Самая значительная часть обывателей не желала перемен вообще, нынешний лазурный или зеленый цвет их вполне устраивал. Он соответствовал их настроению и привычке, пожелание сводилось лишь к тому, чтобы сделать его менее ядовитым. Главный аргумент этой группы состоял в том, что зеленый цвет нравился их детям.
В общем, гражданская акция обещала быть насыщенной содержанием и принести удовлетворение всем участникам. Уже принято было решение придать дворцу песочно-персиковый цвет, и фирма «Русские краски» получила заказ, который держался в секрете. Но тут на сцену вышли не прописанные в сценарии силы, «храбрые мозгляки», как именовал их Иван Трофимович, которые, в свою очередь, тоже делились на группы, и каждая из них была особым образом неприятна автору постановки.
В ходе выработки плана завтрашних действий для меня постепенно стала проясняться остроумная связь между футурологией и плебисцитом, которая до того мучила своей неопределенностью.
Будущее всегда виртуально. Тонизирующим эффектом правильно приготовленного будущего научились пользоваться еще коммунисты. Но нынешняя эпоха внесла существенные дополнения в этот рецепт.
Информационные каналы, которые открылись во времена Великой Перетерки и несколько лет специализировались на развенчании и угрюмой правде, изменились, как меняются с годами люди. Раньше революционером не был только подлец, теперь только дурак продолжал размахивать флагом. Разобрав прошлое, как нищие разбирают помойку, и не найдя в нем ни одной пригодной для человека и достойной его вещи, люди и сами почувствовали себя осрамленными: как же они прожили на этой помойке, почитай, всю жизнь? Психика нуждалась в отдыхе и положительных эмоциях. Отныне беспристрастные аналитики, перехватив у ниспровергателей ухмылку глумливости, выстраивали цифры и факты по подсказке своего патриотического сердца. Им верили. Сознаться в том, что страна вновь оказалась на обочине, не позволяли себе даже самые мужественные. Анаболик свободы, принятый в неумеренных дозах, развинтил организм, о ней вспоминали с тоской. Между тем перемены были налицо, заря будущего била из-под ног.
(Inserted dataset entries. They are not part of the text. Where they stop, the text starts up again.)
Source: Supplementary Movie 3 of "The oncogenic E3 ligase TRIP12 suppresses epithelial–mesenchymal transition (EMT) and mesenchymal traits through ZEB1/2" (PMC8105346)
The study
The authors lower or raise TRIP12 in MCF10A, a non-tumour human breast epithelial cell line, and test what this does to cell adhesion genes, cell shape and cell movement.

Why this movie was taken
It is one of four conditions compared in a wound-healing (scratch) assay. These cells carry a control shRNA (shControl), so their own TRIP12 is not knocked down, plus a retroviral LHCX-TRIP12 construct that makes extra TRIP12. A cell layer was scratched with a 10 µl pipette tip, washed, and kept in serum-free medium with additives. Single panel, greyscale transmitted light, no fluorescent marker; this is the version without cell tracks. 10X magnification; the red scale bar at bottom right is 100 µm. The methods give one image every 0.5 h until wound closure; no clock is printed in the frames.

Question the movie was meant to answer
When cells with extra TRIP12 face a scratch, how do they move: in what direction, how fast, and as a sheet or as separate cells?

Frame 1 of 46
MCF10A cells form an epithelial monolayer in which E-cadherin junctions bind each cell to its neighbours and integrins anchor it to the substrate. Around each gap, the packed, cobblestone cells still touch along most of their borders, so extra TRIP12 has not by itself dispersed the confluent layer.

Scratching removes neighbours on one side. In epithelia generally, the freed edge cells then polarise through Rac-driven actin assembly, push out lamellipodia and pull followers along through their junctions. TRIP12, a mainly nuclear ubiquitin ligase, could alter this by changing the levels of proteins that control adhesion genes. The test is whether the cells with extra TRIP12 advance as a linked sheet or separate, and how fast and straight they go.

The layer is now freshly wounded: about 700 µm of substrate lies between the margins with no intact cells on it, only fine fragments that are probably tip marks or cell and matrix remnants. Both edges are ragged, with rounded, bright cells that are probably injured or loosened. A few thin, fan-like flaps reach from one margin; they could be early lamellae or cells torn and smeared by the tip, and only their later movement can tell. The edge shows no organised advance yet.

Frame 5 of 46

Физические силы человека, допустим, почти беспредельны, но психологический порог терпения есть даже у каторжника со стажем. И он ждет весеннего просвета в небе, дарового березового сока, передышки в лазарете или выигранного в карты пайка. Короче, всем хотелось верить.
Однако народ уже привык к непреодолимым трудностям, и это тоже приходилось учитывать. К тому же, ужасы, катастрофы и тотальная коррупция повышали значимость личного комфорта. Поэтому не только желтая, но даже и чиновная и патриотическая пресса продолжала «кошмарить» население. К позднему завтраку спешно готовились новости об угнанных пиратами судах, сгоревших заживо инвалидах, взорванных домах и взятых под стражу министрах. Из подземелья на глазах у телезрителей выводили освобожденных рабов и тут же сообщали о тысячах ненайденных заложников. Утром из аптек исчезали инсулин и корвалол, но уже к обеду те появлялись вновь по указу президента или губернатора.
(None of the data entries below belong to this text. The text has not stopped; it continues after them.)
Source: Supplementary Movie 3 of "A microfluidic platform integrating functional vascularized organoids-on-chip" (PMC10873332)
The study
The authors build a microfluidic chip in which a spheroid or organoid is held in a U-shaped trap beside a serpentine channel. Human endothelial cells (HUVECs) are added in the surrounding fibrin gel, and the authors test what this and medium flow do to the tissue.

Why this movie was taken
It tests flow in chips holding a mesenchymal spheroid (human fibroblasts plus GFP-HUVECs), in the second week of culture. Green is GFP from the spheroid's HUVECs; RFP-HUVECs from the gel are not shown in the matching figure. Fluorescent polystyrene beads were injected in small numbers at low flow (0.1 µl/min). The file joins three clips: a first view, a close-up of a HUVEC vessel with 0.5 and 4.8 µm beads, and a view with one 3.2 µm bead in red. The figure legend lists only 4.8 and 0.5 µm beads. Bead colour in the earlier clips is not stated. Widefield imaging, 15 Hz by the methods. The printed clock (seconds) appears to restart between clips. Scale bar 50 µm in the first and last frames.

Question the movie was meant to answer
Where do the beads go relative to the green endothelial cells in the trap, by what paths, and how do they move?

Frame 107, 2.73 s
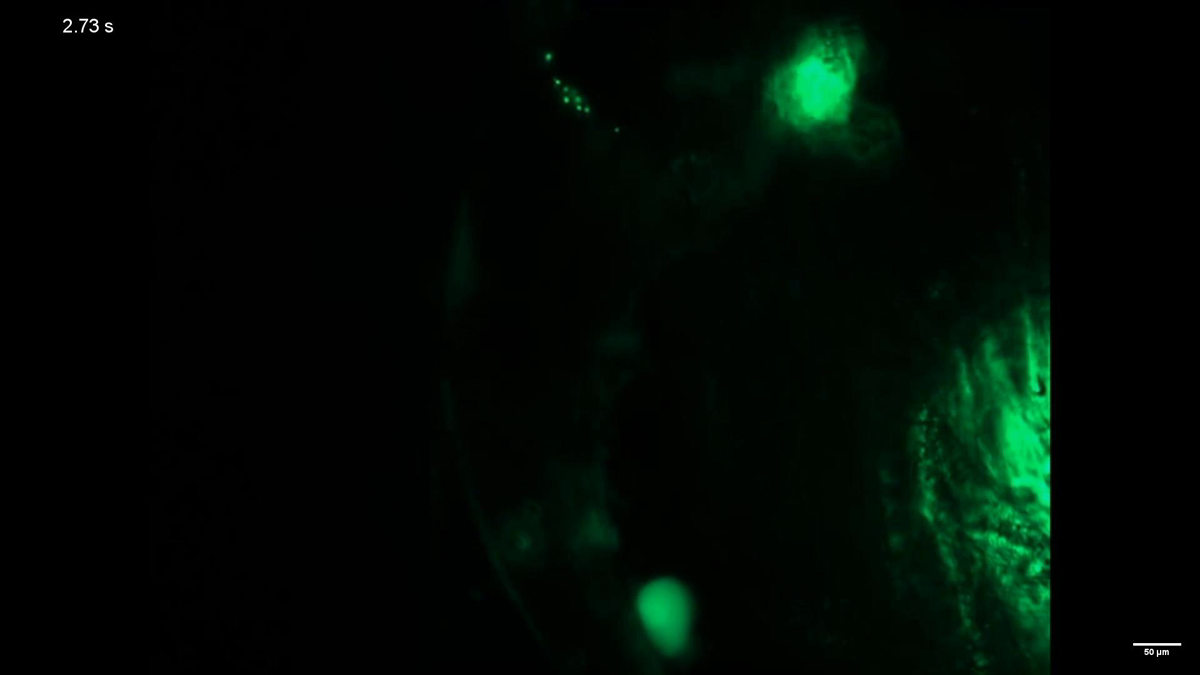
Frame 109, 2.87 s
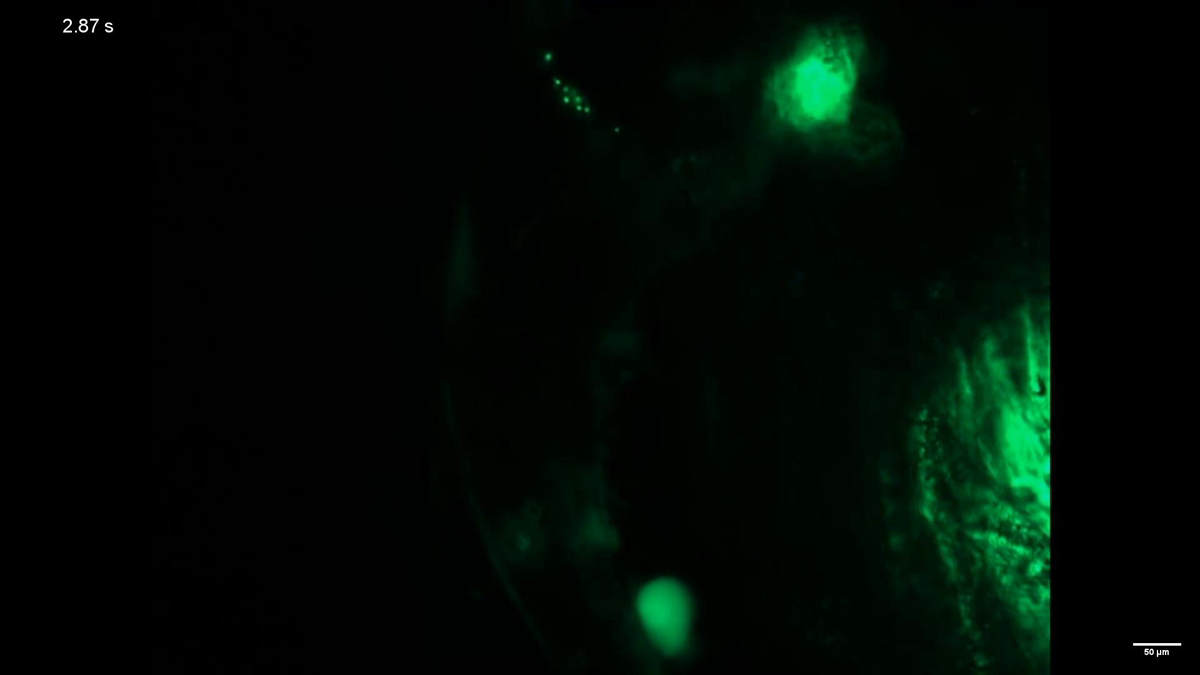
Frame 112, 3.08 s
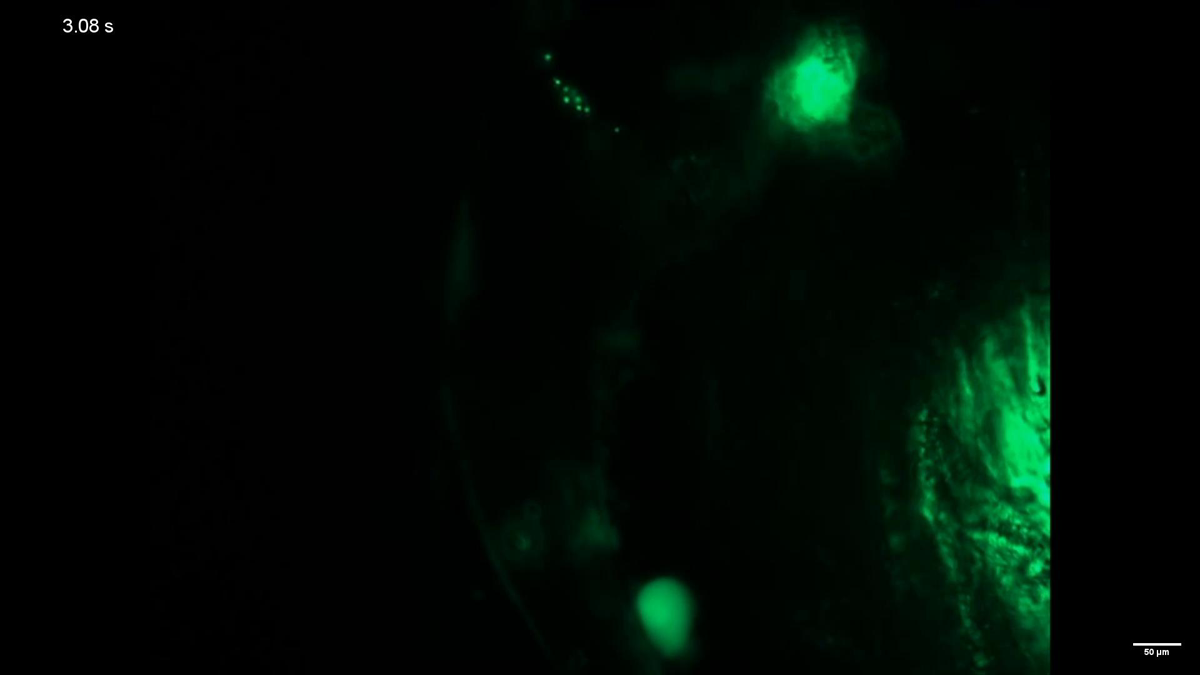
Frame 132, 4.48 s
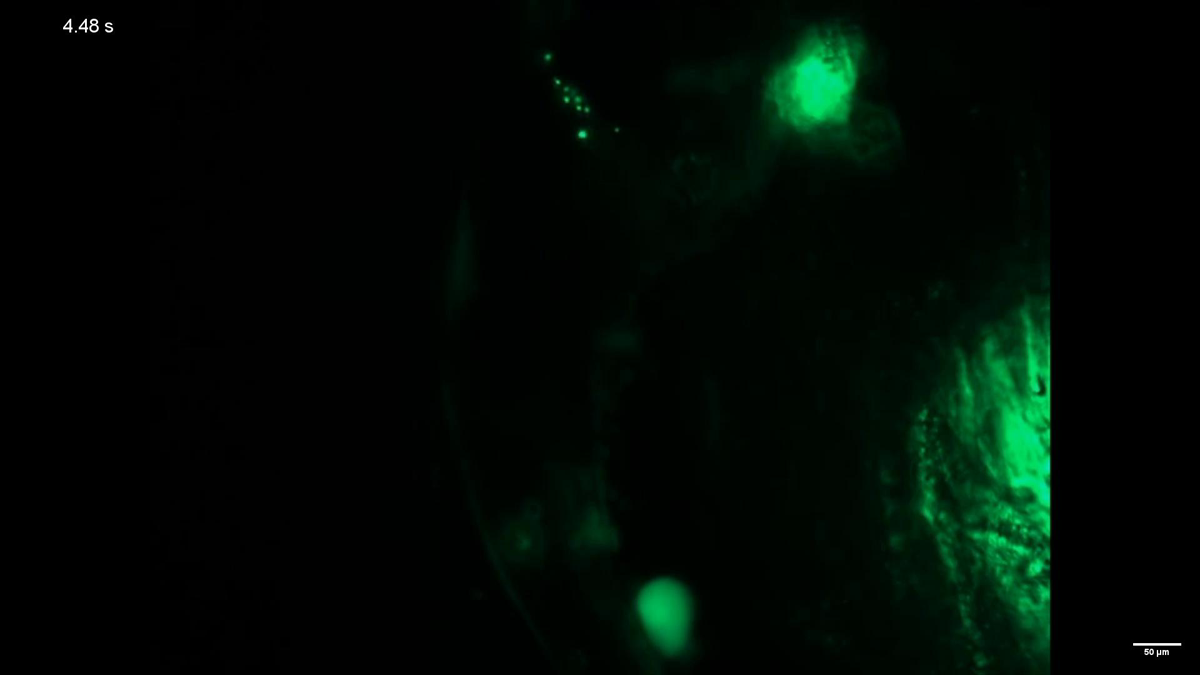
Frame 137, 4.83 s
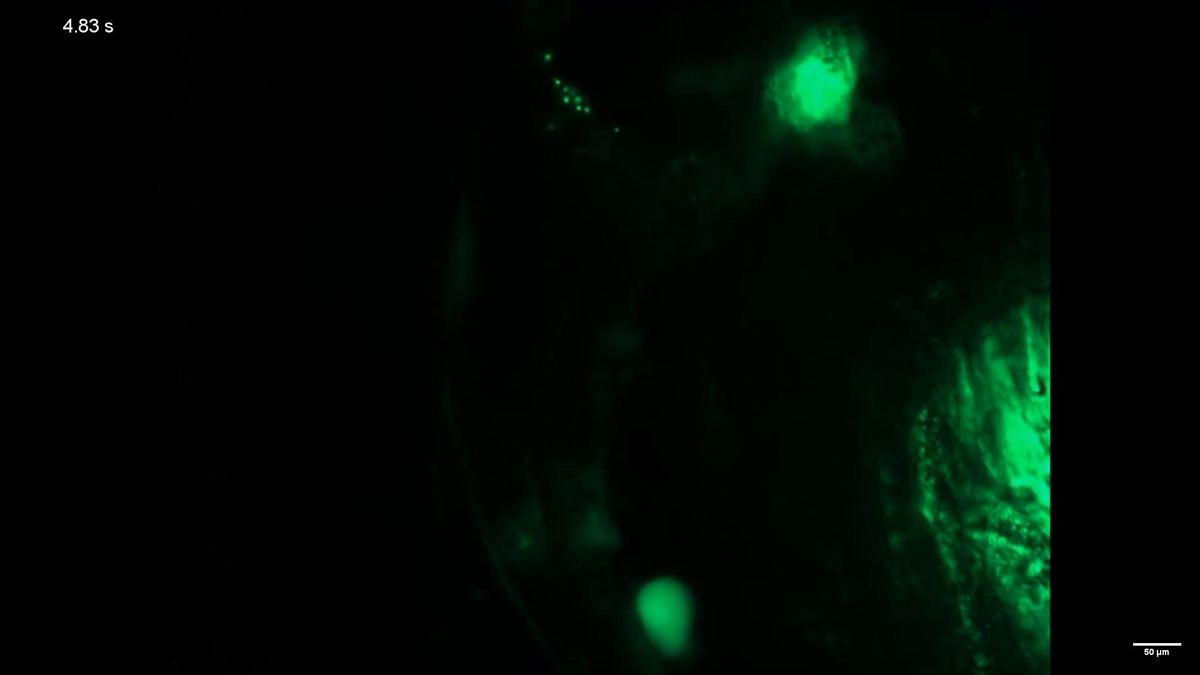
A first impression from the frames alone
Each large bead's exit is followed about 0.35 s later by a deep flash in the same place, suggesting a return loop at another depth. Seen: large beads leave past the oval body at 2.66 s and 4.76 s. A diffuse glow lights the same lengthwise striations at 3.01 s and 5.11 s, while the textured and oval bodies do not brighten. Inference: the vessel may turn back at another depth, so the same bead returns out of focus with a repeatable transit time. The first glow shifted against the bend's flow direction, which fits a hairpin. Alternatives are a neighbouring branch fed by other beads, or a recirculating eddy that brings one bead round repeatedly. There are only two events.

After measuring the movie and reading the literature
Beads double back through a hidden vessel loop
In one lab-grown tissue with its own blood vessels, all three large beads seen flowing down the tissue's edge were followed by a blurred flash on the inner side of their path, best explained by the vessel making a U-turn at another depth; the paper's figure stops drawing the bead's path at the turn.

The first reader saw a blurred flash after each large bead left a close-up view and guessed that the vessel turns back at another depth. There is no z-stack or lumen stain, so depth and tube cannot be proved here. Within that limit, 3 of 3 large beads in one tissue fit the guess.

In the close-up, two large beads pass, in frames 104-106 and 133-136. Two glows follow, in frames 110-111 and 141, each peaking five frames after the bead was last seen. No other frame shows a comparable broad brightening. Random pairing is unlikely (p about 0.0025, or 0.035 if the delay is not fixed in advance), but two events remain few. The two glow images match at r = 0.97.

The better evidence is in the first clip of the same file, which shows the same vessel about three times smaller. A single bead runs down the left flank in focus and reaches (419,461) in frame 14. In frame 15 it is replaced by a blurred streak extending up from that point, and in frame 16 by a wider blur inside the tissue at (602,405). Its width grows from about 13 to 19-32 and then 24-41 pixels, though not steadily. The bead is not seen again, which argues against an eddy, and no other large bead is in view, which argues against a separately fed branch. Two registrations, by landmarks and by image correlation, agree within a few pixels and place the close-up glows on the inner side of the descending limb, above the frame 15 streak.

Some points do not fit neatly. The glow positions do not join smoothly to the last blur in clip 1, so part of the route is unknown. Upward movement of the close-up glow was seen in one of two events. Figure 2h contains bead positions missing from clip 1, so frames were probably omitted, and the 0.35 s delay is not a transit time. I put a return limb in this vessel at about 83%.

The paper draws the descending track in Figure 2h, ending at the turn, and does not draw the blurred return. Its perfusion section does not mention one. Winding vessels at several depths are expected in self-organised beds, and bead perfusion of such beds is known. What is new is small: the onward route of beads in one published vessel. The lesson is practical: a track that stops where focus is lost can make an inward-turning vessel look like a path along the tissue edge. Refocusing on the glow, or a z-stack with a lumen stain, would settle it.

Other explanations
(a) Neighbouring branch fed by other beads (9%). For: in clip 2 the turn is off field, and only 2 events. Against: 2 of 2 pairing with equal delay (p 0.0025 to 0.035), and in clip 1 no other large bead in view and the blur starts where the bead was last in focus.
(b) Same bead, but escaping into gel or a tissue gap at the turn (4%). For: no lumen stain. Against: fast directed motion, nearly the same glow in 2 of 2 events.
(c) Optical ghost or wall reflection (3%). For: authors note reflection from channel walls. Against: in clip 1 the turn is in view and the in-focus bead is absent when the blur appears.
(d) Eddy bringing one bead round (1%). For: the two clip 2 beads are about 30 frames apart. Against: no large bead 30 frames earlier, none returns in clip 1, Re 0.001-0.1.
(e) Flicker, splice or codec fault (<1%). Against: local, paired, other objects steady.

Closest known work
Nearest opened: PMC10873332 (source), the same vessel and bead experiment. Same: descending limb and perfusion. New: the return positions after the turn.
PMC3514279 (opened, passages only): multi-layered 3D capillary beds with random sprouting paths, perfused by 1 µm beads. Same: perfused self-organised vessels at several depths. Differs: no single bead followed through a turn in the passages read.
PMC9519670 and PMC7787972 (opened; keyword search for beads or particles found nothing): perfused vascular beds.
PMC4557086 (abstract only): depth of a bead from its out-of-focus image; same optical principle.
PMC8917159 (abstract only): modelled cell flow in winding capillaries.
Seven searches found no report of this; titles and abstracts only, so not exhaustive.

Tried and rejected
Colour as source marker: one display curve. Lasting brightening of the GFP cell as a lodged bead: no shift, weak match to the glow (r 0.23-0.29), similar small step in clip 1 fades at frame 23; unresolved. Speed in clip 2: not quoted, since the same 50 µm bar is printed on clips about 3x apart in magnification. Steady widening of the blur with distance: only partly met. Movie 4 tracking: no comparable blurred return in its single-bead clip; its second clip was too noisy. One analysis ran out of memory and was redone. Earlier draft said eight searches; it was seven.

Это рождало уверенность в том, что жуликоватая и опасная по сути своей жизнь, тем не менее, просматривается сверху до самых мелочей, до ресничного шевеления какого-нибудь затрапезного киллера, и, если выстрел предотвратить нельзя, справедливость все же не остается внакладе. Оборотни в шинелях и растерянные чиновники покорно показывали телезрителям пальцы, которые светились порошком от помеченных купюр. Преступников обычно на следующий день после отбытия роли отпускали, но об этом СМИ уже не сообщали: чувство народного возмездия временно было удовлетворено, а саму историю забывали наутро, как вчерашний детектив.
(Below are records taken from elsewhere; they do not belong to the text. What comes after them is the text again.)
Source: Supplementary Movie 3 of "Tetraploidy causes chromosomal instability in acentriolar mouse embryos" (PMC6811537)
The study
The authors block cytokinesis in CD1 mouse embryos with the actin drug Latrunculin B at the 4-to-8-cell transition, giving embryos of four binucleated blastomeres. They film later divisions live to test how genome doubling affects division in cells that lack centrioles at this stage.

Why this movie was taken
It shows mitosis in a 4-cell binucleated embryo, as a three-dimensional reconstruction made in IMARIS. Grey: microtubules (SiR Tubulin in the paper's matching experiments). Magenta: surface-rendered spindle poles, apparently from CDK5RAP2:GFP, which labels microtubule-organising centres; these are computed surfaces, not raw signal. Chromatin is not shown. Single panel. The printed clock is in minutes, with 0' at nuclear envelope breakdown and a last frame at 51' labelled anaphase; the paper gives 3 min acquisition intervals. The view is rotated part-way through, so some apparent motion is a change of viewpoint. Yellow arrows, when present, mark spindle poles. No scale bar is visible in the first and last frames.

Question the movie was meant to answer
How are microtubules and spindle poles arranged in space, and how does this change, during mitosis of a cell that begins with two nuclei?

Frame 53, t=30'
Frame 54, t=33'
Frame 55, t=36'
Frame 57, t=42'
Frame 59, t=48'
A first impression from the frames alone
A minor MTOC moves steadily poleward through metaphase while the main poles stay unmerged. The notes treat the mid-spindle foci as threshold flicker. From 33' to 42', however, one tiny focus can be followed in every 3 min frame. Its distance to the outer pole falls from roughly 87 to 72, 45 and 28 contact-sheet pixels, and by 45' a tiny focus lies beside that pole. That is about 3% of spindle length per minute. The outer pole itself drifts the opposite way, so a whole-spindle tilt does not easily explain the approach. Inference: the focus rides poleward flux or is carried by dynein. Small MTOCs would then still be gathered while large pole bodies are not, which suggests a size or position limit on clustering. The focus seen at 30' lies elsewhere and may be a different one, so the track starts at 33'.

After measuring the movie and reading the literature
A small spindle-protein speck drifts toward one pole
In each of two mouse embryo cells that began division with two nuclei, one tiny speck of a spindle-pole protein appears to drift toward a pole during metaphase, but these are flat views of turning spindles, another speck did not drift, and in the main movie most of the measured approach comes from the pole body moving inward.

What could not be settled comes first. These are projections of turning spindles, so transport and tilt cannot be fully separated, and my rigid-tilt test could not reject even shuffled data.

Контраст между страхом исчезновения и почти уже добытым благополучием пробуждал чувства сентиментальной преданности жизни как таковой. Утром в новостной программе показывали старушку, похоронившую мужа и семерых детей. Сотрудники МЧС вносили ее в первую в ее жизни квартиру, она плакала и сбивчиво цитировала слова старого гимна. На новоселье один из президентов подарил ей кровать, поскольку последние пятьдесят лет блокадница спала на сундуке.